Commercio: addio a shopping nei super festivi in Sicilia, pronta norma in Finanziaria (2)

(AdnKronos) – “Le aperture indiscriminate non hanno portato vantaggi, è aumentata solo la precarietà” denunciano Filcams, Fisascat e Uiltucs. Insomma per i sindacati le liberalizzazioni non hanno creato le condizioni per una crescita dell’occupazione, ma solo “uno svilimento della qualità del lavoro in nome del profitto e del business”. I diritti dei lavoratori, denunciano le tre sigle sindacali, sono stati “calpestati da una sfrenata deregulation che costringe a turni massacranti” e alla rinuncia al “sacrosanto diritto ai riposi festivi”. A Enti locali e Regione le parti sociali chiedono di sedersi attorno a un tavolo per discutere di una regolamentazione delle aperture che non è più procrastinabile. “Dalla Regione non abbiamo avuto alcun riscontro e dall’assessore alle Attività produttive il silenzio più totale” attacca il segretario regionale della Fisascat Cisl, Mimma Calabrò.
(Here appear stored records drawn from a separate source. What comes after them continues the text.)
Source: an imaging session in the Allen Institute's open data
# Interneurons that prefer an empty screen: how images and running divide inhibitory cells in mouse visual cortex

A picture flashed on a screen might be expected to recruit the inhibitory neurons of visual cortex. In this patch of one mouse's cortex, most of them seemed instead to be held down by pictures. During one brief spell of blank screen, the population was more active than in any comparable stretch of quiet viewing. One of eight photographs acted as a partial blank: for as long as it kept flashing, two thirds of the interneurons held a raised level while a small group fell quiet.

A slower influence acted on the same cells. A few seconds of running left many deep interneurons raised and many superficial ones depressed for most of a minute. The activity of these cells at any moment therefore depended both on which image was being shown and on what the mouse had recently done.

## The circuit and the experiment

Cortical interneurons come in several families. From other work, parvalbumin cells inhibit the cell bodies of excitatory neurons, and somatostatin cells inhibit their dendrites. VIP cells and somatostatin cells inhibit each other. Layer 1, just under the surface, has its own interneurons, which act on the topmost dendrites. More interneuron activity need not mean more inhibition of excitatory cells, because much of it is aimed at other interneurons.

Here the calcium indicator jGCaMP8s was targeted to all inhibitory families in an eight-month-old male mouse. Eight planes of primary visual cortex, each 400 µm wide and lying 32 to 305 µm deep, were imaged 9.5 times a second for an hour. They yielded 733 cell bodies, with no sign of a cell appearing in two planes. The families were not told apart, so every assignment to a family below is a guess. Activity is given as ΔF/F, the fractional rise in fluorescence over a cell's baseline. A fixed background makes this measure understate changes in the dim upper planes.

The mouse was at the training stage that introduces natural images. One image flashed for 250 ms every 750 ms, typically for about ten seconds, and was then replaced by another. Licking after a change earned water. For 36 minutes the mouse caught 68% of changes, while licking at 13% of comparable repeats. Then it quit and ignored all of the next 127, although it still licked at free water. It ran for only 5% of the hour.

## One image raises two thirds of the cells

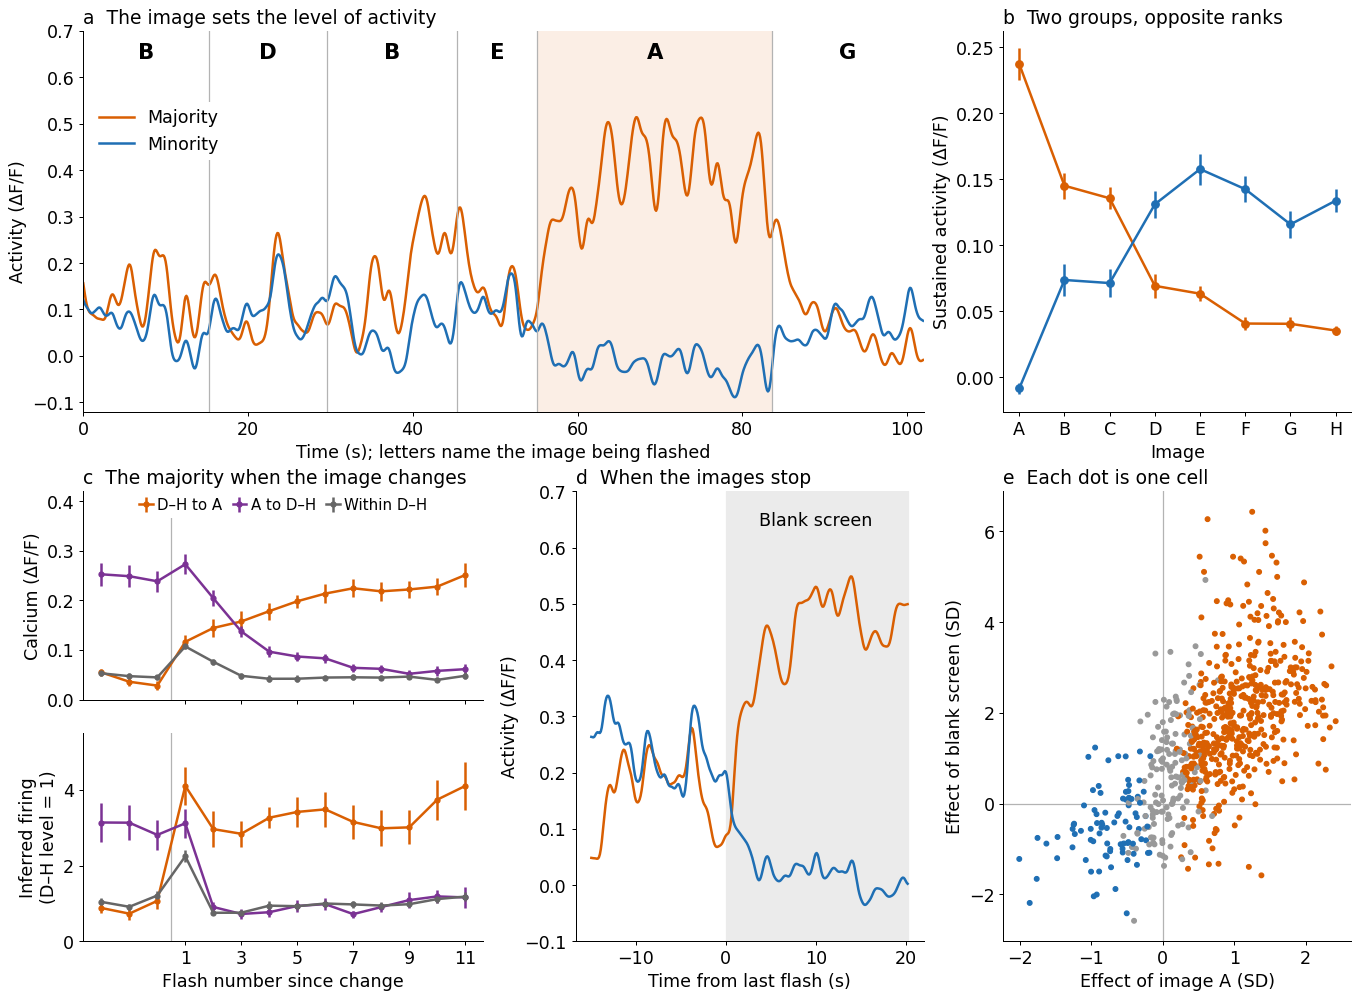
The images are lettered A to H here by the activity they sustained (A is number 62 in the Allen Institute's set). With the mouse at rest and the first five flashes past, the population averaged 0.18 ΔF/F under image A and 0.06 under images E to H. Image identity affected 94% of cells, but their preferences were far from evenly spread. Of the 733 cells, 406 were most active under A, where an even share would be 92.

The cells formed a continuum with two opposed ends. A majority of 493 cells (67%) were reliably more active under A than under E to H, and a minority of 90 (12%) were reliably less active. Panel a shows a strong example. Images B and C, which played no part in defining the groups, put both at intermediate levels (panel b). The majority made up 74% of cells between 71 and 228 µm, but only 42% in the topmost plane. The minority was scarcest at 71 and 111 µm (5%) and made up 17% of the two deepest planes.

What differed between images was a standing level. Late in the grey gap between flashes, the population still stood at 0.17 under A against 0.06 under E to H. This was not a pile-up of larger flash responses: in the majority, images A and G evoked similar ripples, about 0.02, on levels that differed sixfold.

The calcium signal took seconds to follow a change of image (panel c). When A replaced one of images D to H, the majority climbed from 0.04 to 0.12 on the first flash and 0.25 by the eleventh. After the reverse switch it took about six flashes to subside. Much of this lag is probably calcium accumulating and clearing. Firing inferred from the traces had already tripled by the second flash of A, and was back down by the second flash of the next image.

The difference between images remained threefold when the wheel was motionless and the mouse was not licking. It persisted, somewhat smaller, after the mouse quit. Nor was it merely glow from the neuropil, the mesh of labelled fibres around each cell. With that glow fully subtracted, 424 cells still rose under A and 98 fell.

## A blank screen does the same

When the flashes ended, imaging continued for 20 seconds with the mouse sitting still. Within seconds the majority surged and the minority subsided (panel d): 89% of the former rose and 81% of the latter fell. The population averaged 0.37 over the last 16 seconds, above every equally long resting stretch of the task.

Cell by cell, the effect of image A predicted the effect of the blank, with a rank correlation of 0.70 (panel e). None of 100 resting stretches under images D to H exceeded 0.46. This evidence rests on one short episode, which began 41 seconds after a run. The blank before the task, when the mouse was running, agreed more weakly, at 0.47, and the population then averaged only 0.17, no more than under image A.

The simplest reading is that most images suppress the majority, and image A largely fails to. In keeping with this, each flash of A drove the minority by only 0.02, against 0.05 to 0.08 for the other images. Image A may offer little contrast in the part of the visual field that this patch serves. That is a guess, since the pictures themselves were not available. It was not invisible: the majority still responded to each flash, and the working mouse caught 10 of 15 changes to it.

Other work supplies a possible circuit. VIP cells favour weak contrast and are suppressed by strong contrast, while somatostatin cells do the opposite (Millman and colleagues, 2020). Familiar images suppress VIP cells in this same task (Garrett and colleagues, 2020), although how well this mouse knew its images is unknown. In auditory cortex, somatostatin cells also restrain layer 1 interneurons (Abs and colleagues, 2018). The minority could thus be somatostatin cells that hold the others down whenever an image drives them well. But two thirds of all interneurons is too many for VIP cells alone, so the release probably spans several families.

## The minority responds first

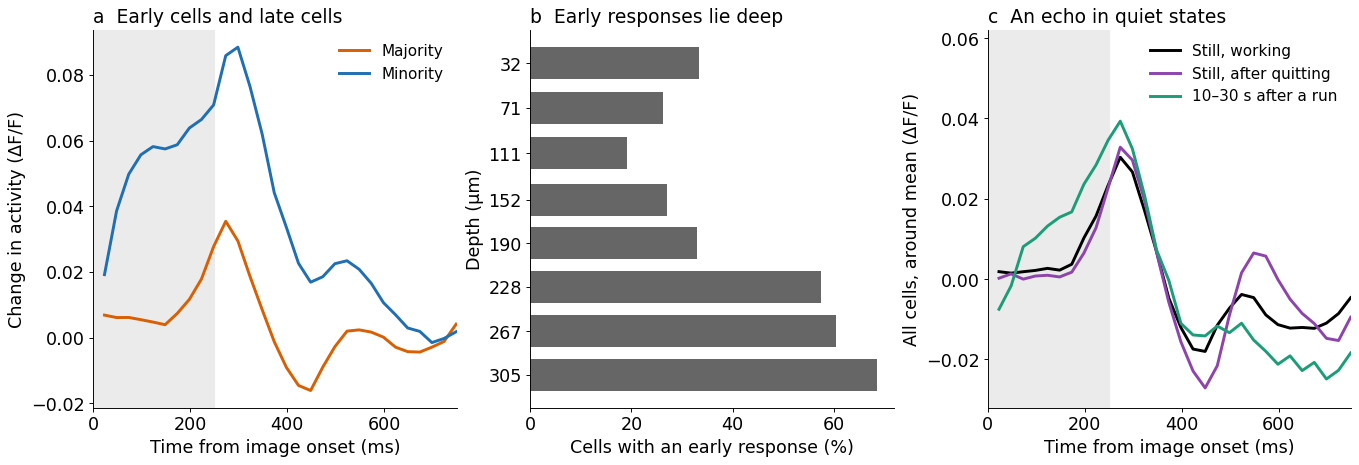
Within each flash (shaded), the groups took turns. Among cells with a measurable response, the median minority cell reached half its peak about 100 ms after the image appeared, and the median majority cell at about 220 ms. The same gap held among deep cells alone. Absolute times are uncertain by a few tens of milliseconds, and single cells kept their rank only moderately well between the two halves of the session (correlation 0.36).

An early rise, within about 150 ms, occurred in 73% of the minority and 36% of the majority. It also depended on depth, being found in 62% of cells at 228 µm or deeper and in 27% of those above. Early and late cells then converged, with 70% of all cells peaking between 220 and 320 ms, around the time the image vanished.

Deeper cells lie nearer to layer 4, where input from the thalamus arrives, and probably receive more direct drive. Such prompt responses would also fit parvalbumin cells. The order suits the idea that early cells restrain late ones. Under image A, which barely drove the minority, the majority's average response came forward to about 100 ms. However, images B and H drove the minority about equally at first (0.05), yet the majority rose early under B (0.02) and dipped slightly under H. The minority therefore cannot be the only thing setting its timing.

## An echo grows as the mouse settles

After its peak at about 270 ms, population activity dipped at 450 ms and rose again at 520 to 550 ms, while the screen was grey (panel c above). The spacing of the peaks corresponds to roughly four cycles per second.

This echo depended on the animal's state. Measured as the rise between these two fixed times, it was 0.002 ΔF/F in the first 20 minutes, 0.012 in the next ten and 0.026 in the last 20. It thus began to grow before the mouse quit. Slow deterioration of the recording does not explain it, because a run erased it even late in the session. After quitting, the echo was 0.029 during long rests, but 0.002 between 10 and 30 seconds after a run. It was also nearly absent under image A (0.002) and largest under H (0.030).

The echo was only about 1.2 times larger in cell bodies than in the surrounding fibres, so it is best regarded as a property of the whole inhibitory network. Familiar stimuli are known to evoke oscillations near 5 Hz in mouse visual cortex (Gao and colleagues, 2021), and the echo may be one cycle of such a rhythm, emerging as arousal falls. It could instead be a delayed response to the image's disappearance. A single flash duration cannot separate the two.

## Running unites the cells, and its aftermath divides them

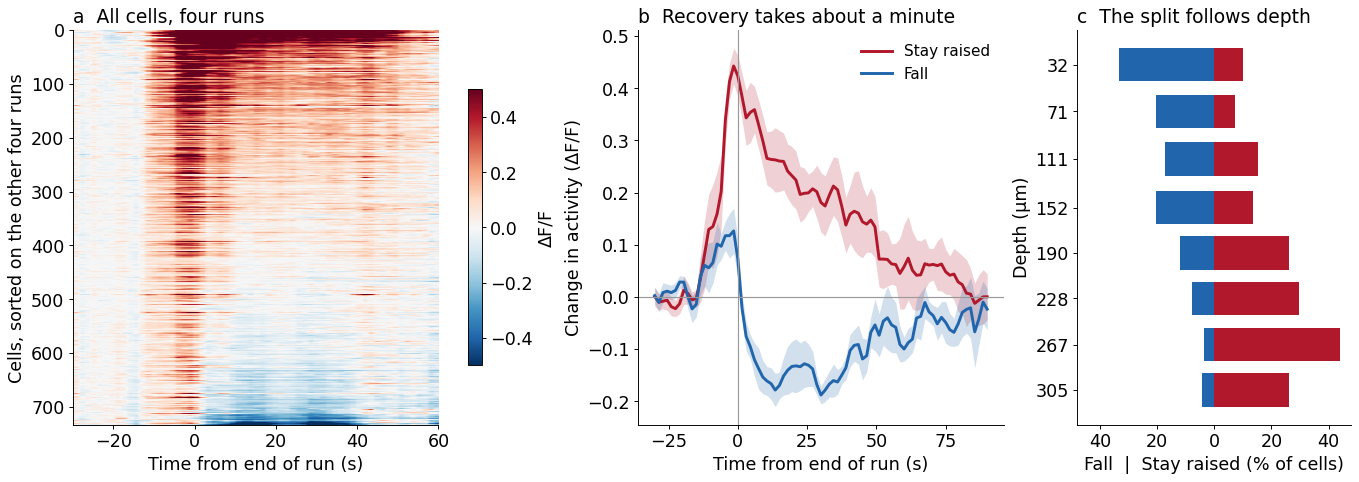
Because this mouse seldom ran, eight runs stood well apart from the others, each lasting 3 to 13 seconds at 3 to 7 cm/s. Allowing for the image on the screen, they excited 620 cells (85%) and suppressed three. The average rise was 0.33 ΔF/F, nearly three times the population effect of image A, and the middle 80% of cells ranged from 0.05 to 0.67. The majority gained about twice as much as the minority, 0.37 against 0.19. Broad recruitment of interneurons by running is well known (Pakan and colleagues, 2016).

The surprise came after the mouse stopped. Between 10 and 30 seconds later, 168 cells remained reliably above their earlier level and 100 had dropped below it. Of those 100, 58 had been reliably excited by the run itself. Judged on runs not used to pick them, the raised cells stood about 0.2 above baseline and the depressed cells about 0.15 below. Both took about a minute to recover. The minority's flash response also stayed enlarged: 0.05 at rest, 0.08 during running and 0.09 afterwards.

The split followed depth. In the two top planes, roughly layer 1, 26% of cells fell and 8% stayed raised. In the three deepest, 5% fell and 34% stayed raised. This gradient appeared after seven of the eight runs. Each cell's after-effect was repeatable, correlating at 0.81 between the first three runs and the last five. It was almost unrelated to the cell's response to image A (−0.08), so vision and the aftermath of running divide the population along different lines.

The aftermath probably reflects lingering arousal. The mouse fidgeted more after runs, and nearly the same pattern of cells formed the largest slow fluctuation even a minute or more from any run (correlation 0.85). General dimming of the tissue is not the cause, since the neuropil around the depressed cells stayed level. A small lasting shift in focus is harder to exclude, although it would not explain the simultaneous loss of the echo.

Interneuron subtypes differ in their acetylcholine receptors and in how they follow brain state (Bugeon and colleagues, 2022). In that study, subtypes with more axon in layer 1 favoured arousal, which makes the superficial depression here unexpected. One guess is that deep somatostatin cells stay excited after a run and inhibit layer 1 once its own brief drive has ended.

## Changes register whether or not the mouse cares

Accuse che lo stesso assessore respinge al mittente. “Nessun silenzio” dice Turano, per il quale è “quanto meno bizzarro che chi mi ha attaccato per il decreto sui panificatori che indica la prima e la terza domenica come giornate di chiusura obbligatoria, oggi rivendichi quello stesso diritto per il comparto del commercio. In ogni caso io sono sempre disponibile a un confronto con associazioni di categoria e sindacati”. E per far fronte alla crisi del settore rispetto alla quale le liberalizzazioni si sono rivelate una falsa soluzione l’esponente della Giunta Musumeci si dice pronto a un “confronto serrato” con associazioni di categoria e sindacati per “condividere un percorso”. “Tra le priorità del Governo regionale ‘ conclude l’assessore alle Attività produttive ‘ c’è proprio il dialogo con la grande distribuzione e le associazioni di categoria per capire come intervenire a sostegno dei prodotti tipici locali e a garanzia dei lavoratori”.